→ Supplied material:
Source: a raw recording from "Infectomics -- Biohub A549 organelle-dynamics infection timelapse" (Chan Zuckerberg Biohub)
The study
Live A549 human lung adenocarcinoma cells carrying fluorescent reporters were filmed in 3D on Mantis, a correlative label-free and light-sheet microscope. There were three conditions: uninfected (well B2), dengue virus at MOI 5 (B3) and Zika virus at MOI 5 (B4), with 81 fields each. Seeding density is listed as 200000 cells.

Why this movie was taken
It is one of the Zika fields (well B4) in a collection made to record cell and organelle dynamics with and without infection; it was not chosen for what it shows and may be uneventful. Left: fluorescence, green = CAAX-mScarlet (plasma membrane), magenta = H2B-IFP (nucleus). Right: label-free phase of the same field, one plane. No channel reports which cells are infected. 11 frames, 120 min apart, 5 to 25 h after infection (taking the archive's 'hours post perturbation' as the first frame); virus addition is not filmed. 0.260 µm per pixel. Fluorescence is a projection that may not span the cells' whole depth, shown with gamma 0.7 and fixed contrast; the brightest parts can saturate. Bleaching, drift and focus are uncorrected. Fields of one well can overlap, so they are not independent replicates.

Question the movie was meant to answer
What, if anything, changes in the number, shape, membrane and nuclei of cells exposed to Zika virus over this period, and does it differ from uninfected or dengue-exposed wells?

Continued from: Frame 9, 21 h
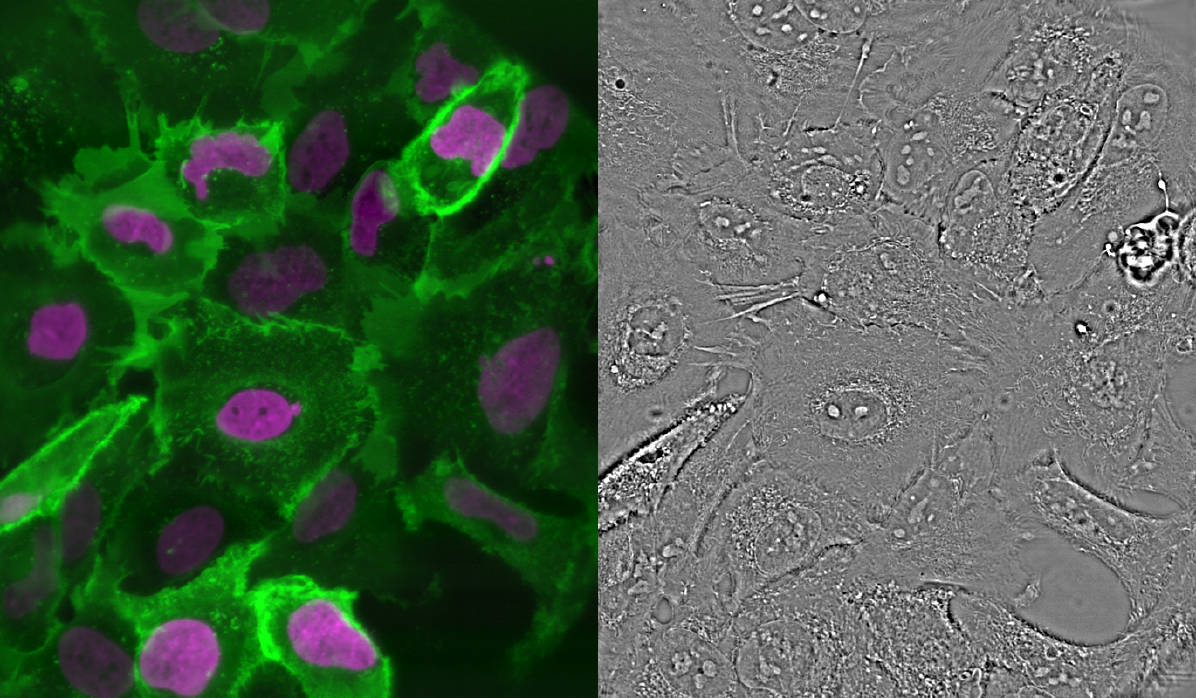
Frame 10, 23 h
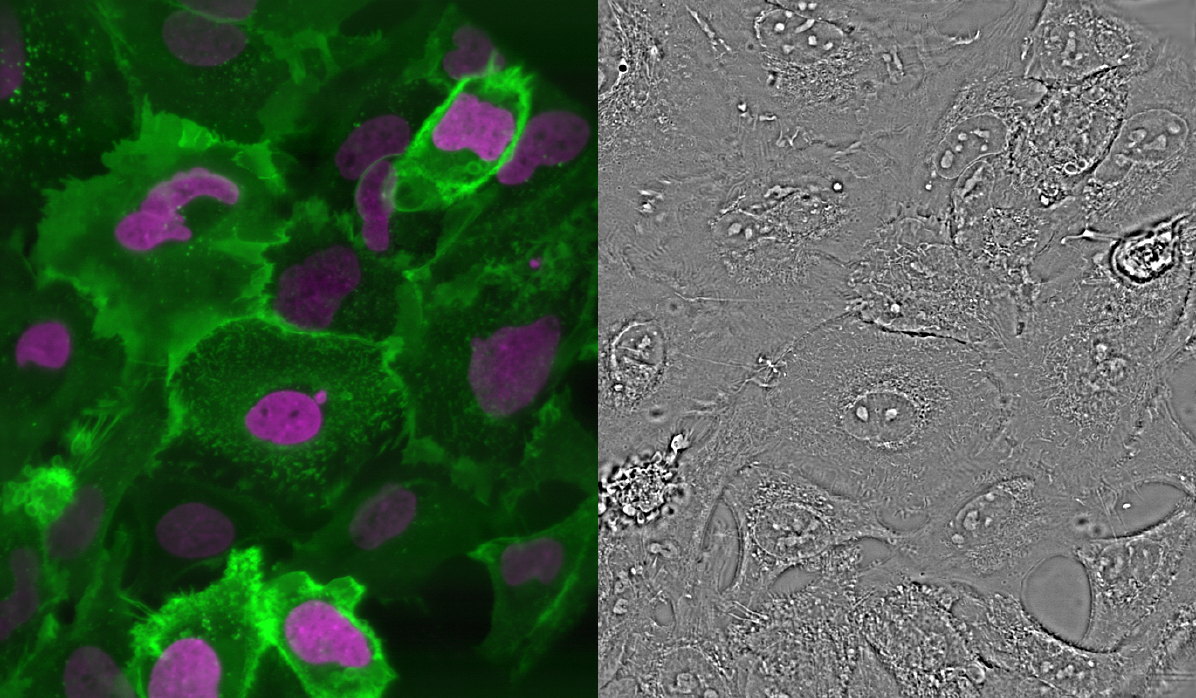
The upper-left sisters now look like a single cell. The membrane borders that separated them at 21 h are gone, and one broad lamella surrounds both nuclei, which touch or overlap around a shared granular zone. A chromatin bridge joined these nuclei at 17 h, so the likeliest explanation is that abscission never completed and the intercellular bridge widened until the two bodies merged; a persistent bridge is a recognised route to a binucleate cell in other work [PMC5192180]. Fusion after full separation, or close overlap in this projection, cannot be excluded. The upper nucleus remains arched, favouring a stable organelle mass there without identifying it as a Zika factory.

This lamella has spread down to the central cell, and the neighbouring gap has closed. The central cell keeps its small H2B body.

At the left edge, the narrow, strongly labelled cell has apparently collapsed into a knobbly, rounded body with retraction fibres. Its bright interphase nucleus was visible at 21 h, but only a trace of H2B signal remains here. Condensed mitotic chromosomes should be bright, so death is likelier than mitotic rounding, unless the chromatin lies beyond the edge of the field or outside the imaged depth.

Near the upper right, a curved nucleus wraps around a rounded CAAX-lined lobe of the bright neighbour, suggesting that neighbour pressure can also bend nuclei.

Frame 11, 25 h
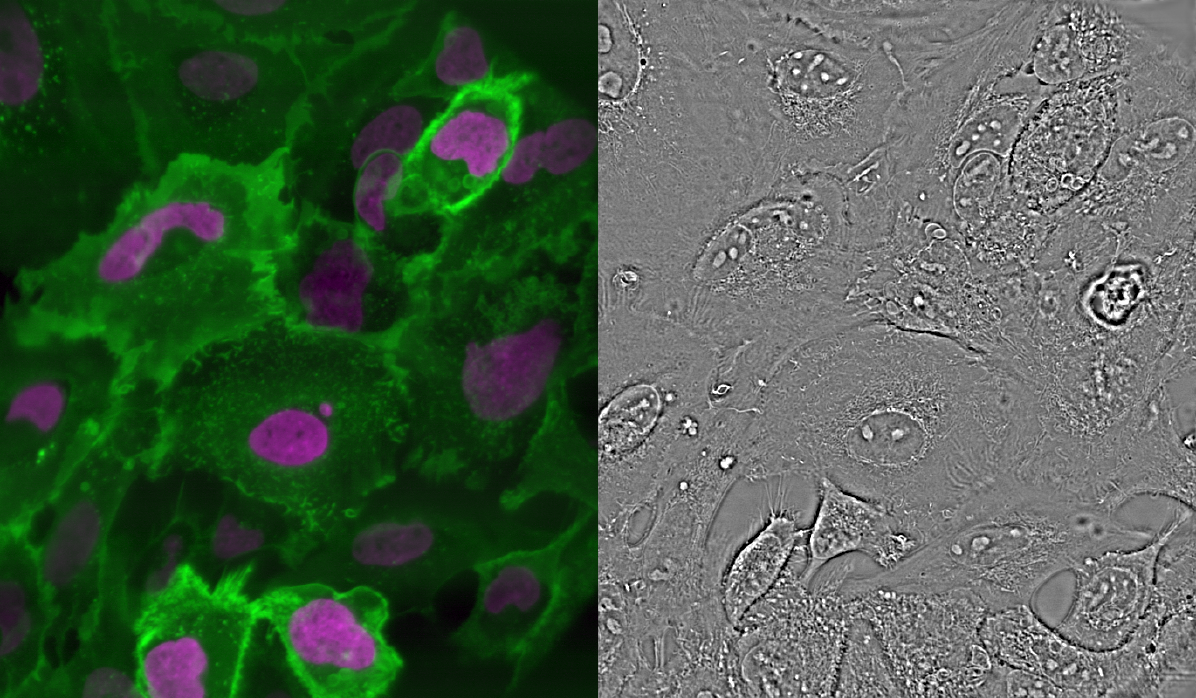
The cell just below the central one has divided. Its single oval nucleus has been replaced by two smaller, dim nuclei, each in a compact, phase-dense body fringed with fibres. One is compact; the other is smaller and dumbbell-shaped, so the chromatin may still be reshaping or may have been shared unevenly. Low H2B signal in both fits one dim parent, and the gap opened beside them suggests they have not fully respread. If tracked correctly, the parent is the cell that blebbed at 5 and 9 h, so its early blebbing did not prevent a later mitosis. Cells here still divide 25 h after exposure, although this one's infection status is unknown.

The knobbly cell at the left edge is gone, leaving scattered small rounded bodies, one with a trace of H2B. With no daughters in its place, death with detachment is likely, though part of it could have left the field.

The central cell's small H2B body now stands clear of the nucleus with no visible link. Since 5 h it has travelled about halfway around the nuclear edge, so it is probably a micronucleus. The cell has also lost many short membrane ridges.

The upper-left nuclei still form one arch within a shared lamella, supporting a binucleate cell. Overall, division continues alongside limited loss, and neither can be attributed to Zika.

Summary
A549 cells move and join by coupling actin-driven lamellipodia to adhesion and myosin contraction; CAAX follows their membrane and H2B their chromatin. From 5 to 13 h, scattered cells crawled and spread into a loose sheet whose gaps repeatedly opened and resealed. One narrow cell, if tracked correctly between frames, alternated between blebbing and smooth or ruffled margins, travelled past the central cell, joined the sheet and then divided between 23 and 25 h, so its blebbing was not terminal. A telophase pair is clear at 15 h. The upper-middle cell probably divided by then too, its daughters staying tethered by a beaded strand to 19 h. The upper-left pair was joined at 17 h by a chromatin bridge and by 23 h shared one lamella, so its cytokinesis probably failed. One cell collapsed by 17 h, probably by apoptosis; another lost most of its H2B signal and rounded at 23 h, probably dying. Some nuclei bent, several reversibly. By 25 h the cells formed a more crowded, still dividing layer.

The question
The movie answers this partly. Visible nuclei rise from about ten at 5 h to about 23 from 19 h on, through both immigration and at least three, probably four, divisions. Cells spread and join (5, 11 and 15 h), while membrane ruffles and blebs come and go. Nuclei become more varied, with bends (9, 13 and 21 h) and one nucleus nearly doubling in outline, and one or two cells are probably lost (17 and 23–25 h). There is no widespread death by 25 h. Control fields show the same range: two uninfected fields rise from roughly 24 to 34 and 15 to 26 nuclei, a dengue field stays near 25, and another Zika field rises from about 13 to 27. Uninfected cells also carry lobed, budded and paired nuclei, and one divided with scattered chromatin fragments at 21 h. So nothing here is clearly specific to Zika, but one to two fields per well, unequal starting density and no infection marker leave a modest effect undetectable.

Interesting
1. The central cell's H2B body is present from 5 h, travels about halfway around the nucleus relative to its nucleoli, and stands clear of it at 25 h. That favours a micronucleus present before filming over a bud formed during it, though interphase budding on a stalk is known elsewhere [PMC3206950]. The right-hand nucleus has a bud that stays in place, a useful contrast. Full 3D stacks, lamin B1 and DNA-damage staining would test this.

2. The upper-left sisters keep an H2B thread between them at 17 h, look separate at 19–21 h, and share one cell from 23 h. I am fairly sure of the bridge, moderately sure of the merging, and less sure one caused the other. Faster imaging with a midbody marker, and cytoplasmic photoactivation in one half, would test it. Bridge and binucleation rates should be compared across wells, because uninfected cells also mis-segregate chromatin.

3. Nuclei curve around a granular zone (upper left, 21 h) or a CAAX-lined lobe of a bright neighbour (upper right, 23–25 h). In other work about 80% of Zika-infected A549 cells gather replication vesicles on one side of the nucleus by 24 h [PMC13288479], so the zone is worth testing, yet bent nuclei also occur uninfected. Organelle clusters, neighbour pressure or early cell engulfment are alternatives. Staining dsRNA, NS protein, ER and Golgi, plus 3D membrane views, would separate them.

* * *

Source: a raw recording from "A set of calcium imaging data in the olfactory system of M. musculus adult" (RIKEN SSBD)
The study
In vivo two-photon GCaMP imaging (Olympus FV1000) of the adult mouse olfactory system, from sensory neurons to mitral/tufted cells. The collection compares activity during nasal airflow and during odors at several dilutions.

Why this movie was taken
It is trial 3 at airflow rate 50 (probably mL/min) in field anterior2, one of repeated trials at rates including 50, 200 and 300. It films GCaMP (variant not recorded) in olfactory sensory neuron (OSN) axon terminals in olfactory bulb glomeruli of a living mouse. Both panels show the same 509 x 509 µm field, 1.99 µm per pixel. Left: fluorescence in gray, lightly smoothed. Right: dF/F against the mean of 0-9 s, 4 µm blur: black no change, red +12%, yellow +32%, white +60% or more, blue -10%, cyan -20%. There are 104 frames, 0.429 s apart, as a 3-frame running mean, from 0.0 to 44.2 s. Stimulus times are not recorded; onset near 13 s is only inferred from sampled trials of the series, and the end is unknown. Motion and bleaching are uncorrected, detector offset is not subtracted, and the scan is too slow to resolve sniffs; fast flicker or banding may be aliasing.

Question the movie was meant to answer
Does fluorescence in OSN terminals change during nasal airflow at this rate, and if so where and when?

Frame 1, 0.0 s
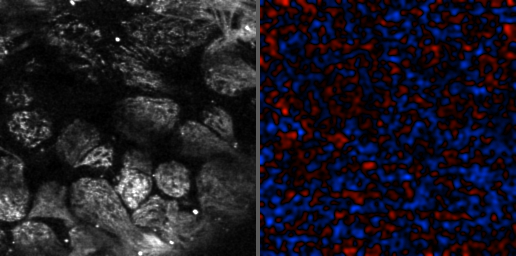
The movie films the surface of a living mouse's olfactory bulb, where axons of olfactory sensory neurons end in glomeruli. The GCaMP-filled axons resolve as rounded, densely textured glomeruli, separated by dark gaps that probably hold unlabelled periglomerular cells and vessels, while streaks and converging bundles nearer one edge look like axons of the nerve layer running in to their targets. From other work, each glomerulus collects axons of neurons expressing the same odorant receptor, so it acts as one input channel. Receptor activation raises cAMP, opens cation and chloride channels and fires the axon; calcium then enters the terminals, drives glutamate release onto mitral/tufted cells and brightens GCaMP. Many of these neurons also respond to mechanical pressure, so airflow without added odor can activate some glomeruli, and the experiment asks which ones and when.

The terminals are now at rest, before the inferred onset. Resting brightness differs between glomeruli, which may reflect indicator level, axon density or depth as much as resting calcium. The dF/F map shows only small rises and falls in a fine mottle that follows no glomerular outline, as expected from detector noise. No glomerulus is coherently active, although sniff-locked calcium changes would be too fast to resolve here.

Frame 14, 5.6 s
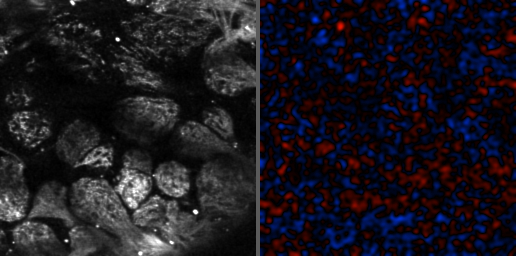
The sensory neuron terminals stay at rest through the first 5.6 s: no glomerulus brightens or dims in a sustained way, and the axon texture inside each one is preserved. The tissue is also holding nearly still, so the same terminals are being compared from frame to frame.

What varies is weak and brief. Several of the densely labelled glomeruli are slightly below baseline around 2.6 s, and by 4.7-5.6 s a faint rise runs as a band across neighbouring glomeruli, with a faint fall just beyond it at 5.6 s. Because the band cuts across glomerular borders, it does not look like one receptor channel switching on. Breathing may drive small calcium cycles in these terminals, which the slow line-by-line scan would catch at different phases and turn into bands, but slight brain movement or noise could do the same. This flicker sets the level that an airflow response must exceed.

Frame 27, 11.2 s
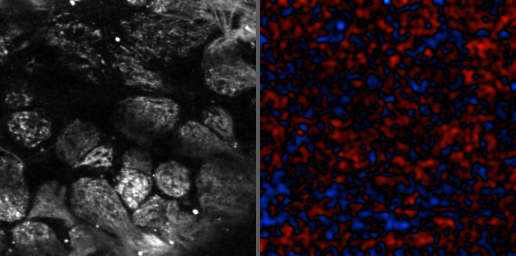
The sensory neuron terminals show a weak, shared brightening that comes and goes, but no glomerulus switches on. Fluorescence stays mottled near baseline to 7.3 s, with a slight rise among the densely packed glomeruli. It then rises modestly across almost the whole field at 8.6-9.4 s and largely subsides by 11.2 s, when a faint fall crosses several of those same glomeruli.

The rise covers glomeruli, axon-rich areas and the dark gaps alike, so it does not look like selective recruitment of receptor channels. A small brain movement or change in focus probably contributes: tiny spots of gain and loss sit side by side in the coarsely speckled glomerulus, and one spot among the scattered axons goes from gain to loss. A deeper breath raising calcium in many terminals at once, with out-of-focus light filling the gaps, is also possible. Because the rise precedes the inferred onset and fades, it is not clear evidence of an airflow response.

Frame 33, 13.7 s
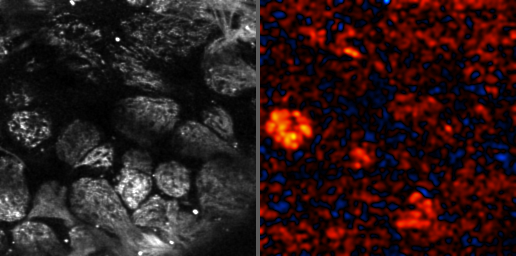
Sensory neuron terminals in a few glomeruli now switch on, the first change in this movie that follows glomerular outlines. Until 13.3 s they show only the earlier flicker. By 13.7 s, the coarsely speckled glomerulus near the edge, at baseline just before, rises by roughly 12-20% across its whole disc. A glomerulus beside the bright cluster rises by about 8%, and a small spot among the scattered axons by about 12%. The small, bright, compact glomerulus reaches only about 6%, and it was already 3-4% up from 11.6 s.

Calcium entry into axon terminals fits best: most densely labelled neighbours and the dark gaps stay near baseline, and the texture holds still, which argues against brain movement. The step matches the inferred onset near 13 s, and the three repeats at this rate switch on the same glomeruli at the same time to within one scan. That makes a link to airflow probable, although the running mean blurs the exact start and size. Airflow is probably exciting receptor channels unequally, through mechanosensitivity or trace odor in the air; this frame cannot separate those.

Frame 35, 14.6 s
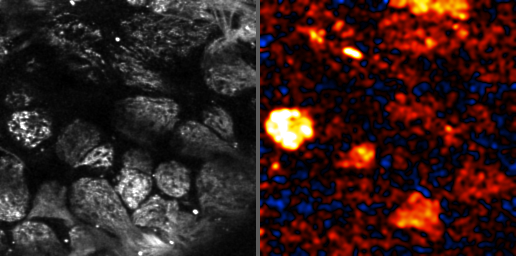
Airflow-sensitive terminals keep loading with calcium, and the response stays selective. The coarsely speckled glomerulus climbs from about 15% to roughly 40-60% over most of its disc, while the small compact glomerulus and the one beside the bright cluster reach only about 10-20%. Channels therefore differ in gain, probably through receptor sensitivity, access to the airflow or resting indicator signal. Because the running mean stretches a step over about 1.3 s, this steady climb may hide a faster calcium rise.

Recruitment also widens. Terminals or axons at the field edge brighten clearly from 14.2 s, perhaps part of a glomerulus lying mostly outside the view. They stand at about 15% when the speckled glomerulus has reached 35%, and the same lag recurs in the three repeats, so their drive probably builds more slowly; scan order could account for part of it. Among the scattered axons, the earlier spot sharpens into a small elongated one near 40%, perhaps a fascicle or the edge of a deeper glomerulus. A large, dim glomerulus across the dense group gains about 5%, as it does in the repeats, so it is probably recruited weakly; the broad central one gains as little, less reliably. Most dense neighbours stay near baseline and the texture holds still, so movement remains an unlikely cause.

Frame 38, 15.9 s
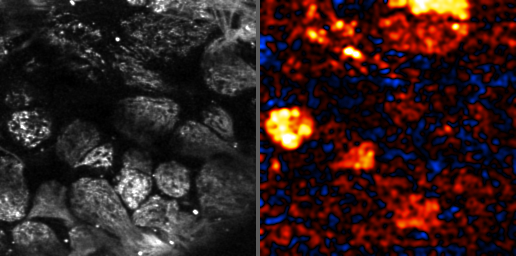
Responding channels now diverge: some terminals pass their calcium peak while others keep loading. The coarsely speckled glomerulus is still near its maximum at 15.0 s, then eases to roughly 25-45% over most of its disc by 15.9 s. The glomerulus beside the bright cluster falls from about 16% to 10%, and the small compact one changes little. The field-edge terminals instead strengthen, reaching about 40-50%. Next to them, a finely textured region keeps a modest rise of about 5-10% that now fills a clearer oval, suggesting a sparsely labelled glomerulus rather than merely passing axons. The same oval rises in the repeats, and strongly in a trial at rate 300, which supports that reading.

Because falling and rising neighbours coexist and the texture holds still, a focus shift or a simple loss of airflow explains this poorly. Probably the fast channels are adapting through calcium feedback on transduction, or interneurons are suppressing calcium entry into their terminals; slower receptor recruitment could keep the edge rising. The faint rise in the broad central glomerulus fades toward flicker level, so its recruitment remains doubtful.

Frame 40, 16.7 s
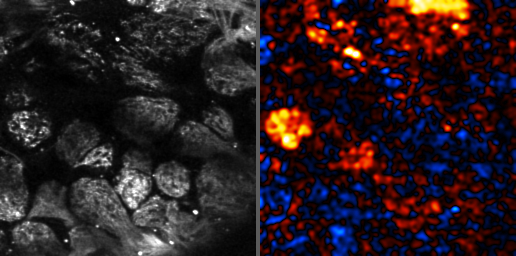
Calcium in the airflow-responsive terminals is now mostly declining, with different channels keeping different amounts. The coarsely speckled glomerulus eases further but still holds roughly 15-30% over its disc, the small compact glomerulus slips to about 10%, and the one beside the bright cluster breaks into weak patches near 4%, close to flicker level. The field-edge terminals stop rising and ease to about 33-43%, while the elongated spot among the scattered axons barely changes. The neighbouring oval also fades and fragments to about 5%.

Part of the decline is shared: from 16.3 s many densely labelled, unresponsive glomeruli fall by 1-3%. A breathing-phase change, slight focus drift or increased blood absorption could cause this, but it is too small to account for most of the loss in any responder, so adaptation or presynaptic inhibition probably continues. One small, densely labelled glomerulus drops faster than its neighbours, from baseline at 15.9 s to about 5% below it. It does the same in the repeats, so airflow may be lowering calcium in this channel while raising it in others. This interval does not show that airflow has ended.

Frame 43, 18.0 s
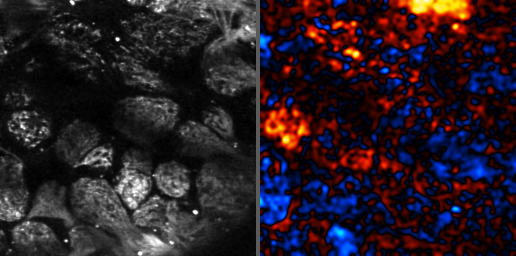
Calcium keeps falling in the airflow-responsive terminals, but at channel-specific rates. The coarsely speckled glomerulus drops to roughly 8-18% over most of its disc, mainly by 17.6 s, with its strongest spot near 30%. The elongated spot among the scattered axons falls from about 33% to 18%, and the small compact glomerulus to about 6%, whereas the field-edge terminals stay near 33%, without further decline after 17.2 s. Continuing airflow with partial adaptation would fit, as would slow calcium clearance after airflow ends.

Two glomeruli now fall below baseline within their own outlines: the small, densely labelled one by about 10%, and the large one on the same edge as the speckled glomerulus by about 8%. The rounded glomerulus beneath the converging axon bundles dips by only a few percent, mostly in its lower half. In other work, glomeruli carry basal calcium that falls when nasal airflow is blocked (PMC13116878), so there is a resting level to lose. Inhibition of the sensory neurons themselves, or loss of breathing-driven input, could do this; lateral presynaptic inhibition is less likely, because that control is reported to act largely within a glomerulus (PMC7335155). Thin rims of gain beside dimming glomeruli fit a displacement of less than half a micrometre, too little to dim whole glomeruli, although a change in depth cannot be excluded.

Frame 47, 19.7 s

→ What to produce:
Reproduce exactly, and only, the part of the listing above that begins at the line with "What, if anything, changes" and goes on through the line with "Continued from: Frame 9, 21 h".

→ Completed exercise:
What, if anything, changes in the number, shape, membrane and nuclei of cells exposed to Zika virus over this period, and does it differ from uninfected or dengue-exposed wells?

Continued from: Frame 9, 21 h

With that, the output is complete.